__WHAT YOU SHOULD DO__
Would you write out the entries that follow word for word, omitting any images?

(Beginning of SUPPLIED DATA)

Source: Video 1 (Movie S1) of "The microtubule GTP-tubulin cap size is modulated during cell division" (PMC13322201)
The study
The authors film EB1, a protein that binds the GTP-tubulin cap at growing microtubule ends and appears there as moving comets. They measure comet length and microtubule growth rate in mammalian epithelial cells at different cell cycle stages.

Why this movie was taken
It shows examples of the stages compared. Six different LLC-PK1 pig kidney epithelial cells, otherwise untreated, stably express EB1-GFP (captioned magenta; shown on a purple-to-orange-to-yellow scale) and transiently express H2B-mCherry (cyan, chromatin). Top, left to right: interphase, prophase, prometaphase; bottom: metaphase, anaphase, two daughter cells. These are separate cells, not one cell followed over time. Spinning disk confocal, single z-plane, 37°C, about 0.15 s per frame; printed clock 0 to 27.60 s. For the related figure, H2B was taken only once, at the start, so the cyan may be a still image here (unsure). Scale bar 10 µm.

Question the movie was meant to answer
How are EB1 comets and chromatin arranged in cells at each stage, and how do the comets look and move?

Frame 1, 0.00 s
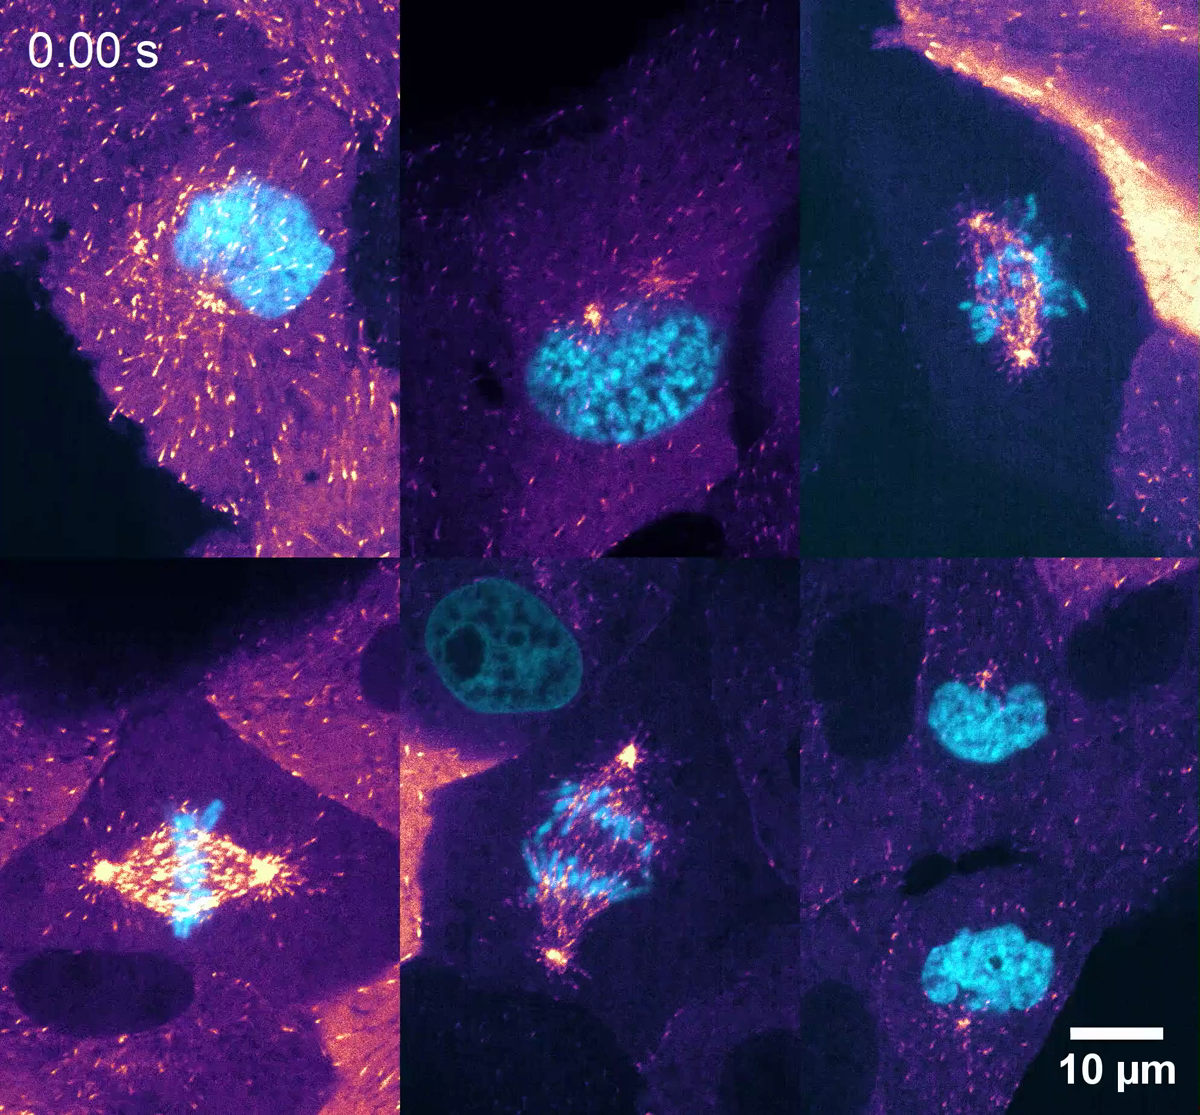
Microtubules grow mainly by adding GTP-tubulin at their plus ends, and hydrolysis in the lattice behind the tip turns that stretch into GDP-tubulin. EB1-GFP binds the short-lived cap, so each comet marks one growing end, and its length reflects growth speed and how quickly EB1 binding sites are lost. The experiment asks whether this cap changes as mitotic kinases and regulators rebuild the array; here six separate cells stand in for the stages.

The interphase cell fills its cytoplasm with elongated comets, and many fan out from a crowded spot at the nuclear edge, probably its centrosome. In prophase, H2B shows mottled, condensing chromatin, and two EB1 foci beside the nucleus are probably the separating centrosomes. The prometaphase cell has a compact bipolar spindle with chromosome arms still projecting from it. By metaphase, chromosomes form a plate across a spindle crowded with growing ends; asters radiate from its poles, dense within about 4 µm, with a few comets 6–9 µm out. The anaphase cell has two separated chromatid sets, with comets at the poles and between the sets. Both daughters have compact nuclei, small EB1 foci on their outer sides and scattered comets again.

The metaphase astral comets are about as long as those in neighbours of the same field, roughly 0.6–0.7 µm. The brighter interphase cell's comets look longer partly because their display is clipped. Growth speed needs later frames.

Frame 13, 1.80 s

(End of SUPPLIED DATA)

__RESULT OF THE TASK__
Source: Video 1 (Movie S1) of "The microtubule GTP-tubulin cap size is modulated during cell division" (PMC13322201)
The study
The authors film EB1, a protein that binds the GTP-tubulin cap at growing microtubule ends and appears there as moving comets. They measure comet length and microtubule growth rate in mammalian epithelial cells at different cell cycle stages.

Why this movie was taken
It shows examples of the stages compared. Six different LLC-PK1 pig kidney epithelial cells, otherwise untreated, stably express EB1-GFP (captioned magenta; shown on a purple-to-orange-to-yellow scale) and transiently express H2B-mCherry (cyan, chromatin). Top, left to right: interphase, prophase, prometaphase; bottom: metaphase, anaphase, two daughter cells. These are separate cells, not one cell followed over time. Spinning disk confocal, single z-plane, 37°C, about 0.15 s per frame; printed clock 0 to 27.60 s. For the related figure, H2B was taken only once, at the start, so the cyan may be a still image here (unsure). Scale bar 10 µm.

Question the movie was meant to answer
How are EB1 comets and chromatin arranged in cells at each stage, and how do the comets look and move?

Frame 1, 0.00 s
Microtubules grow mainly by adding GTP-tubulin at their plus ends, and hydrolysis in the lattice behind the tip turns that stretch into GDP-tubulin. EB1-GFP binds the short-lived cap, so each comet marks one growing end, and its length reflects growth speed and how quickly EB1 binding sites are lost. The experiment asks whether this cap changes as mitotic kinases and regulators rebuild the array; here six separate cells stand in for the stages.

The interphase cell fills its cytoplasm with elongated comets, and many fan out from a crowded spot at the nuclear edge, probably its centrosome. In prophase, H2B shows mottled, condensing chromatin, and two EB1 foci beside the nucleus are probably the separating centrosomes. The prometaphase cell has a compact bipolar spindle with chromosome arms still projecting from it. By metaphase, chromosomes form a plate across a spindle crowded with growing ends; asters radiate from its poles, dense within about 4 µm, with a few comets 6–9 µm out. The anaphase cell has two separated chromatid sets, with comets at the poles and between the sets. Both daughters have compact nuclei, small EB1 foci on their outer sides and scattered comets again.

The metaphase astral comets are about as long as those in neighbours of the same field, roughly 0.6–0.7 µm. The brighter interphase cell's comets look longer partly because their display is clipped. Growth speed needs later frames.

Frame 13, 1.80 s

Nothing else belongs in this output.